→ Problem requirements
Would you return exactly the lines below from the line with "Frame 139 of 1499" through the line with "Frame 616 of 1499", both included, and nothing else, leaving out the pictures?

====

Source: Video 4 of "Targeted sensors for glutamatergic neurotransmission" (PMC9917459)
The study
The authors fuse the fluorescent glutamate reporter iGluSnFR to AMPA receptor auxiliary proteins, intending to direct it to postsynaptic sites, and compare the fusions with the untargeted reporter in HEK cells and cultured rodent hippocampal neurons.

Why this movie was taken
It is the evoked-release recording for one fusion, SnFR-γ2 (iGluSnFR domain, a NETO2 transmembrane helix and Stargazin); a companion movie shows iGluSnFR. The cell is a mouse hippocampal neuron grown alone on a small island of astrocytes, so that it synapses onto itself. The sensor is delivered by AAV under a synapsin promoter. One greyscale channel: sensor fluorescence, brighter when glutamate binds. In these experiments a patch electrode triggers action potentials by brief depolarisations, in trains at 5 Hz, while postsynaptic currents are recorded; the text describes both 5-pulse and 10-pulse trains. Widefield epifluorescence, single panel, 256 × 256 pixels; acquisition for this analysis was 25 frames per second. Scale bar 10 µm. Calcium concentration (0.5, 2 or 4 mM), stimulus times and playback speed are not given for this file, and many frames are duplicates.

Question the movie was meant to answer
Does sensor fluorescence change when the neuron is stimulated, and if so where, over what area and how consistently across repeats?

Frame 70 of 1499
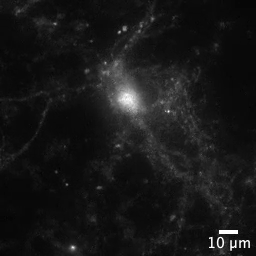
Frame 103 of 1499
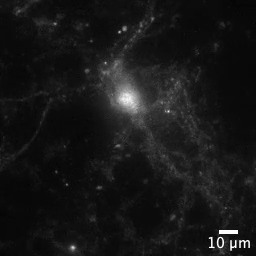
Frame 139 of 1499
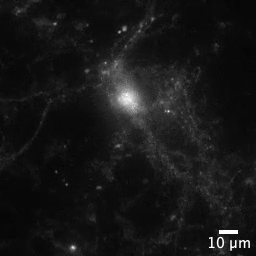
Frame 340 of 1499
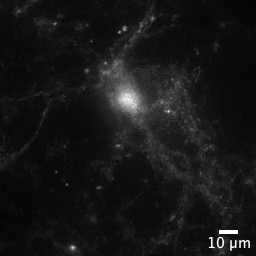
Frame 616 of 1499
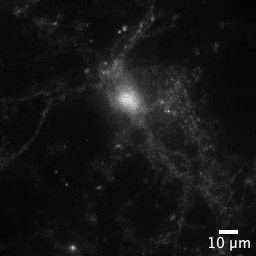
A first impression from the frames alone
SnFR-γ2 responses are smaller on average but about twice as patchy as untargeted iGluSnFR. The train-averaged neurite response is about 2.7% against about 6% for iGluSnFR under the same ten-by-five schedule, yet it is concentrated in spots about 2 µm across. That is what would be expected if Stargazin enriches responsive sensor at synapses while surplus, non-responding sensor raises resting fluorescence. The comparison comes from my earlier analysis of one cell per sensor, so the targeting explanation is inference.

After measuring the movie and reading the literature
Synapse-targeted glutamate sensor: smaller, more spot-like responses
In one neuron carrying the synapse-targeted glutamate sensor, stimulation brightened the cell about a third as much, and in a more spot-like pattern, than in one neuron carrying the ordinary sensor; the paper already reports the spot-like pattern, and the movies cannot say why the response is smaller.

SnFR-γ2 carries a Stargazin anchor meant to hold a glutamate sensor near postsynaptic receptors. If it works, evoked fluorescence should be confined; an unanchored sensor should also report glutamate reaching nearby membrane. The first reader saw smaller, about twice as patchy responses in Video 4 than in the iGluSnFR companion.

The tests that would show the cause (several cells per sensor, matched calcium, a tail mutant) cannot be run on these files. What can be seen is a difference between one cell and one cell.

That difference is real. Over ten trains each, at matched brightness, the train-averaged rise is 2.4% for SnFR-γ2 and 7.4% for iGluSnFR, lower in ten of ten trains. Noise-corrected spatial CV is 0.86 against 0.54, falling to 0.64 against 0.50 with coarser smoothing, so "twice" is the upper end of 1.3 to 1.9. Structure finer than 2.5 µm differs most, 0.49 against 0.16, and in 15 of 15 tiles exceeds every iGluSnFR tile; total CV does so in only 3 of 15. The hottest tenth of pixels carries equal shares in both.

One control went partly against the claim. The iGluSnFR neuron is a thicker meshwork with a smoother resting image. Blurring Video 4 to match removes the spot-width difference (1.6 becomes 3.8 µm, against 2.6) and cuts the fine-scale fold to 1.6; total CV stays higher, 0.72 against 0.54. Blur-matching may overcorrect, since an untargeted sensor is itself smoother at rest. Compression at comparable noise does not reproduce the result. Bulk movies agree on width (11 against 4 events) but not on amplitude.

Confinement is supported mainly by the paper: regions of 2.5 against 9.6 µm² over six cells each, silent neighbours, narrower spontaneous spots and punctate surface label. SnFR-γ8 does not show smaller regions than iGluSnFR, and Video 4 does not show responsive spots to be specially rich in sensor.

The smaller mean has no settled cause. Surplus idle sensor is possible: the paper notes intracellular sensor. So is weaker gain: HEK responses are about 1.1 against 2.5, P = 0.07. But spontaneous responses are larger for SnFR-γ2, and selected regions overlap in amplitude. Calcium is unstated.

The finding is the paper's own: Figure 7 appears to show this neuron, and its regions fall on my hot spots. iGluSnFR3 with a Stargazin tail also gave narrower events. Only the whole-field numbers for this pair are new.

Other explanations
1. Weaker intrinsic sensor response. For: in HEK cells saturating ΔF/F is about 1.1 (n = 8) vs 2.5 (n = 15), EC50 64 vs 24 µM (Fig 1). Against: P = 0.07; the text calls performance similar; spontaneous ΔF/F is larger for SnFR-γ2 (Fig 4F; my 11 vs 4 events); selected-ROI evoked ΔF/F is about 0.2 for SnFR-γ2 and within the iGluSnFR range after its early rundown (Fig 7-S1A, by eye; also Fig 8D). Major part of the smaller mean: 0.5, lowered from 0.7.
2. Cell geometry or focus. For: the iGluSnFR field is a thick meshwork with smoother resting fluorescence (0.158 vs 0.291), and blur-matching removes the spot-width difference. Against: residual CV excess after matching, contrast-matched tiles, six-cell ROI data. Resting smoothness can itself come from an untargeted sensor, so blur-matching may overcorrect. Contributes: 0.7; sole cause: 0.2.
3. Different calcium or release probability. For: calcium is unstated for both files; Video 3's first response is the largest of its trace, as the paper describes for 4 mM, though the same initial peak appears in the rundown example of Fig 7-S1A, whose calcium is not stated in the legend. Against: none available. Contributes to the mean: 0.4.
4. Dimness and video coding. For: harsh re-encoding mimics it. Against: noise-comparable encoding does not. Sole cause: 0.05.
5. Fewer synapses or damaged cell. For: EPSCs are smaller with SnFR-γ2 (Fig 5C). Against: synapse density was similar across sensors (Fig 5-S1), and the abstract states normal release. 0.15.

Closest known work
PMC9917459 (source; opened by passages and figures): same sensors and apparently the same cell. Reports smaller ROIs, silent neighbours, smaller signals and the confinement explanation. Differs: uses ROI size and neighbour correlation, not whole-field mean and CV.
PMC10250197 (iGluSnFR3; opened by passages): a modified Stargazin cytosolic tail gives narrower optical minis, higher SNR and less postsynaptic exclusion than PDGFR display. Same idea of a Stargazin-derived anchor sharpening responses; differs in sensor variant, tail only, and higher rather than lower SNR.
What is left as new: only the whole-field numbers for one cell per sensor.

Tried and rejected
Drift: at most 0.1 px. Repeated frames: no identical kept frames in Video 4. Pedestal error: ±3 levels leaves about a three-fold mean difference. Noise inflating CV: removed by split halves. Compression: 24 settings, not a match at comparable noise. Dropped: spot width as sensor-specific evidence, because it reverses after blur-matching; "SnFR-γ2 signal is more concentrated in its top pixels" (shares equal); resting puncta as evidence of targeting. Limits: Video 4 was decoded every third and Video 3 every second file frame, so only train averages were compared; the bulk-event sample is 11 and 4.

====

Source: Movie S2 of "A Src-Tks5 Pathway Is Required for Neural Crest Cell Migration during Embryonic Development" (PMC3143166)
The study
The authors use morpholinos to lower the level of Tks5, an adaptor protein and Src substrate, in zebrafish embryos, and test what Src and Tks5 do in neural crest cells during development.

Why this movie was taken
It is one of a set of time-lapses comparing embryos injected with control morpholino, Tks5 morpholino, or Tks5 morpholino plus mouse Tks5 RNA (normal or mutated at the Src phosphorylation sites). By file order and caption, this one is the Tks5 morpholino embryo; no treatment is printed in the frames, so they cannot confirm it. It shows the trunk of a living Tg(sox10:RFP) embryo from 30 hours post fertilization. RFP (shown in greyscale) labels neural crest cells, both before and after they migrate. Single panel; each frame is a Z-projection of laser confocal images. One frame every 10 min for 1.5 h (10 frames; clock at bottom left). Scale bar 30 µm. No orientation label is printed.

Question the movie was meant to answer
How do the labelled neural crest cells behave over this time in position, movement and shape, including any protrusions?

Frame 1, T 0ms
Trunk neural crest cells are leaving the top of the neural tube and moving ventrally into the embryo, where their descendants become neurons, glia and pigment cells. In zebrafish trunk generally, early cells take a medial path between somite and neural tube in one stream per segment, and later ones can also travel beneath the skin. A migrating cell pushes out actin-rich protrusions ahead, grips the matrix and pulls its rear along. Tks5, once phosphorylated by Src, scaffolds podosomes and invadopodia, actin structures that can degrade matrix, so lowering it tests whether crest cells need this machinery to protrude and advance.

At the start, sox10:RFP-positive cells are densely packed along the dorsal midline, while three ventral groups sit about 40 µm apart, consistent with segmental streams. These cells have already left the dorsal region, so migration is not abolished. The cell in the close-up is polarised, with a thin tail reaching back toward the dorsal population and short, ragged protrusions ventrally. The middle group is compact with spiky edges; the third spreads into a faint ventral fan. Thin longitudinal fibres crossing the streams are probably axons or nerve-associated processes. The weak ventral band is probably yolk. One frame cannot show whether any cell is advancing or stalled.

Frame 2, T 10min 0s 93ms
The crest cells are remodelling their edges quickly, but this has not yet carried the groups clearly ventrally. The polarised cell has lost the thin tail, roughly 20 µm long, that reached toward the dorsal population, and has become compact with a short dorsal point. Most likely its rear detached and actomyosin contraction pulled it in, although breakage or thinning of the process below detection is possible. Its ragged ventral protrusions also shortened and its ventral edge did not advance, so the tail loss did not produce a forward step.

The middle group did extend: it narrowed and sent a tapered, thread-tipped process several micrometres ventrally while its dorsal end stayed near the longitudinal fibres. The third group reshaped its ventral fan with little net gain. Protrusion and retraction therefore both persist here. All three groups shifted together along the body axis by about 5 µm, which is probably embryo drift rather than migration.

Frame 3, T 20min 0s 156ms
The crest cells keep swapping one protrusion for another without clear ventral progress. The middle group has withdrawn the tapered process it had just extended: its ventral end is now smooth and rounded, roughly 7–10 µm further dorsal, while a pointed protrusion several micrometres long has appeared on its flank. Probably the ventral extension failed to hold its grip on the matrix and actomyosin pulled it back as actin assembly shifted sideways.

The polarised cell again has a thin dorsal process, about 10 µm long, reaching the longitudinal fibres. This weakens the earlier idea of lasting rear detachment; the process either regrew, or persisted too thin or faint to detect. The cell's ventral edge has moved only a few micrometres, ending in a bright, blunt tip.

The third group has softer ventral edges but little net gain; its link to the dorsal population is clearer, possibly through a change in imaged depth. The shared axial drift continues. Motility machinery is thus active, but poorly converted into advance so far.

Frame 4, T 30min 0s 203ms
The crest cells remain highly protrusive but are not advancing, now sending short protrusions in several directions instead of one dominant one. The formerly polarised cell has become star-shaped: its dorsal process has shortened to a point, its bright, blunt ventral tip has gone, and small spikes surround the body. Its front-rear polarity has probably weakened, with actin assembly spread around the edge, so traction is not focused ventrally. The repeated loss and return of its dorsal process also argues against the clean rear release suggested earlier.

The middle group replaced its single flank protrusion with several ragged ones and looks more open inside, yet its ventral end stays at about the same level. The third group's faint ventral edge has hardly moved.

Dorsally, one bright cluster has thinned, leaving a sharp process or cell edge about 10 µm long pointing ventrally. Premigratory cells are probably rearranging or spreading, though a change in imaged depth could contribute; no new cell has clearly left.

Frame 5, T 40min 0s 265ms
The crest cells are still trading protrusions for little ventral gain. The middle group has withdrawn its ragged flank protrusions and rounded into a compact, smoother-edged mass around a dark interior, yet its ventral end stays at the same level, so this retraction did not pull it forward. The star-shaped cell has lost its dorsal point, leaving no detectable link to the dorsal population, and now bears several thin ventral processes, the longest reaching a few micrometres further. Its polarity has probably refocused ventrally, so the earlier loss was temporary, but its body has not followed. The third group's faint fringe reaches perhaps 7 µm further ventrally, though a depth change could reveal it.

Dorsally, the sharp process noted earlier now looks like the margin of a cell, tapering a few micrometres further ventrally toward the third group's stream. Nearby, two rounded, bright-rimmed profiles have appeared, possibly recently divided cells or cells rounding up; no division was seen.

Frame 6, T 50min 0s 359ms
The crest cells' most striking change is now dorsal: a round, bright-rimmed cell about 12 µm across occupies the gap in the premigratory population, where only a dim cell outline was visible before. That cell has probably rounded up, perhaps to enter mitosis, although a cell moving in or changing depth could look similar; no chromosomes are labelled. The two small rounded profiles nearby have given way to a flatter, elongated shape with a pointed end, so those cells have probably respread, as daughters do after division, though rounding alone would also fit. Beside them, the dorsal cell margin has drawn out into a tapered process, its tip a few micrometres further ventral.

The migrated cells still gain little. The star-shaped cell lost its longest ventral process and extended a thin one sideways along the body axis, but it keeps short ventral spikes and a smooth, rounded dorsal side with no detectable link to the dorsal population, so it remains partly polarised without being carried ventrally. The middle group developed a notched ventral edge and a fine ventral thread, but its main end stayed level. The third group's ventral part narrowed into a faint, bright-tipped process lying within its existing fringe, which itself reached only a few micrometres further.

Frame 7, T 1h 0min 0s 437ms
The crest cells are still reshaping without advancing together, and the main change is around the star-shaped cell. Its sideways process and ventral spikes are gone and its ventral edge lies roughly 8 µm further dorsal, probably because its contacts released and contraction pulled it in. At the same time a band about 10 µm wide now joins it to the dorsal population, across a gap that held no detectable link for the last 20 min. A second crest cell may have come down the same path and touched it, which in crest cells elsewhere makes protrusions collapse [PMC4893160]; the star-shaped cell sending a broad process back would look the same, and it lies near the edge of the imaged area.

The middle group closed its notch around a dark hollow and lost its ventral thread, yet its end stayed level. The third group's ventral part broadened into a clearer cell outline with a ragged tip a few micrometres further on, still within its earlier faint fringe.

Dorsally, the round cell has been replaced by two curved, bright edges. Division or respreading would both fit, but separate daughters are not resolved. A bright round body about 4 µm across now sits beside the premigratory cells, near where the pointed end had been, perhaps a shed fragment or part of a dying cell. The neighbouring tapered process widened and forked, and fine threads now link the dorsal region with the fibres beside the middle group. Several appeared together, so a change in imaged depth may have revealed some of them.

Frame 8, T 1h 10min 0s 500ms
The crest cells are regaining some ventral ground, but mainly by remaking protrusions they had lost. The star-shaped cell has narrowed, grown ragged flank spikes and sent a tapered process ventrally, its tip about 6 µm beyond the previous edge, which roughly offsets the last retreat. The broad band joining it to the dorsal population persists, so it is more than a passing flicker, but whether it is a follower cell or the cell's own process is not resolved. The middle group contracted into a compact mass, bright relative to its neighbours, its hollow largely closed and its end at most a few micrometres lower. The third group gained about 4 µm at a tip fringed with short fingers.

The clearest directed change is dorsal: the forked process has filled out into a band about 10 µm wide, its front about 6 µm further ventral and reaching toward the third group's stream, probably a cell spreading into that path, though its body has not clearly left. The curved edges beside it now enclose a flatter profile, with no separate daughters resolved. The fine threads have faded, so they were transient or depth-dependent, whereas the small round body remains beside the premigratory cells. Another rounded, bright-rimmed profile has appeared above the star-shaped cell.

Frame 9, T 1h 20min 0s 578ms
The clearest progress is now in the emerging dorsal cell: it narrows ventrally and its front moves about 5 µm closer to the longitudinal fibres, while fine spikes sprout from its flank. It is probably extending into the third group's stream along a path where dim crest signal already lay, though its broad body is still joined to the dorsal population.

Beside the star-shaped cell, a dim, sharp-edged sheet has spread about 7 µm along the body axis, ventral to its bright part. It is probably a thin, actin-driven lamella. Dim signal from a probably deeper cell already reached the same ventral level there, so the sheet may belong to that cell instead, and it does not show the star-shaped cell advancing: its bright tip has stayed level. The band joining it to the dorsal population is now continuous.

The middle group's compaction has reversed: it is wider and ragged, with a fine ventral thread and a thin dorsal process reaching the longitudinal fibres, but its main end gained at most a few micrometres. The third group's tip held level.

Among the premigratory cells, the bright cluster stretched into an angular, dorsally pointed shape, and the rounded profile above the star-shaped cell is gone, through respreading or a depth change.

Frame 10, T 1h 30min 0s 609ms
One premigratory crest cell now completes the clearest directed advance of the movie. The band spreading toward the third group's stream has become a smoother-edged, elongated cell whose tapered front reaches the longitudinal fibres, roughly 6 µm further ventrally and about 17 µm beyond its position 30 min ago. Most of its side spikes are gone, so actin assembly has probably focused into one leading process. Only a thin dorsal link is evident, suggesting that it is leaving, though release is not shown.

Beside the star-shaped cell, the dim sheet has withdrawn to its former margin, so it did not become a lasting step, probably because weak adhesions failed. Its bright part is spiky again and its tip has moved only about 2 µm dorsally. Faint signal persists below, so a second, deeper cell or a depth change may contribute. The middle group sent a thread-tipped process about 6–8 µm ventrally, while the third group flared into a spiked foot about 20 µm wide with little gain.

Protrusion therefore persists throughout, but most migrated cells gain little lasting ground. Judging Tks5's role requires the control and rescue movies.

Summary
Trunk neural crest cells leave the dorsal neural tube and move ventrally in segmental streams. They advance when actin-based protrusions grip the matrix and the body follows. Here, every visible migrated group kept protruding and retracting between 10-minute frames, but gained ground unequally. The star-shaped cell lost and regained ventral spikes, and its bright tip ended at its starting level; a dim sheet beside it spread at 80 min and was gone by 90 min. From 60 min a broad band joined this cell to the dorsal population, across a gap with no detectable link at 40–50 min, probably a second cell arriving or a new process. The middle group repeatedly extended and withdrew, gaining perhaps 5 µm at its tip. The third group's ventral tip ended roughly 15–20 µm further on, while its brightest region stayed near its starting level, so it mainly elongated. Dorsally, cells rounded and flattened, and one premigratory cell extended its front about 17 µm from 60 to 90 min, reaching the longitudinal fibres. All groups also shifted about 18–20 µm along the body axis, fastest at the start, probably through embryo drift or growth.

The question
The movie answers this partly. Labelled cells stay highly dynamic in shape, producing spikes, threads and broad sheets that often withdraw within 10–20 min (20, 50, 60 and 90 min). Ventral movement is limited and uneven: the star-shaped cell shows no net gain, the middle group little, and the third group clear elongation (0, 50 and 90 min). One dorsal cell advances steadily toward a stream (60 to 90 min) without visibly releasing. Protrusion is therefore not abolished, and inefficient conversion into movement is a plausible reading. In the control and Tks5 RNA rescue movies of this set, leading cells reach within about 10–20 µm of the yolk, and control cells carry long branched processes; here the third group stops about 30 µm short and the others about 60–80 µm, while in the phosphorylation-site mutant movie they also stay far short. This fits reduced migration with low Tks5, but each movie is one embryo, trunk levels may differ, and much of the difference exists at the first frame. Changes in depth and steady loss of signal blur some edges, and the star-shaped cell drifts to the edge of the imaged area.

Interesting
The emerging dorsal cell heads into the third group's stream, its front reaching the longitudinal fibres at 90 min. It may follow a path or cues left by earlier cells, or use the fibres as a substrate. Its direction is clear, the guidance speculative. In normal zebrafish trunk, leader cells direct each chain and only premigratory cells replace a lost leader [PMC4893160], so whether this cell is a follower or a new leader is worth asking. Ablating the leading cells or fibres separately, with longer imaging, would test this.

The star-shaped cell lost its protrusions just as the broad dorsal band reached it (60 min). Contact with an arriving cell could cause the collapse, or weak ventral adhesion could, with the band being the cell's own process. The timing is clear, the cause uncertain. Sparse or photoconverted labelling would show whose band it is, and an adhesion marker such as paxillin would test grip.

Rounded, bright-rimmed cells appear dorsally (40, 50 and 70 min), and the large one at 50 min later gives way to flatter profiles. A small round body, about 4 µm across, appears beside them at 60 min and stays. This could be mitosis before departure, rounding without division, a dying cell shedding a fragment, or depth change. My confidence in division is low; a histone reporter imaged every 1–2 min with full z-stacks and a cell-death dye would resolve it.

====

→ Result of this task
Frame 139 of 1499
Frame 340 of 1499
Frame 616 of 1499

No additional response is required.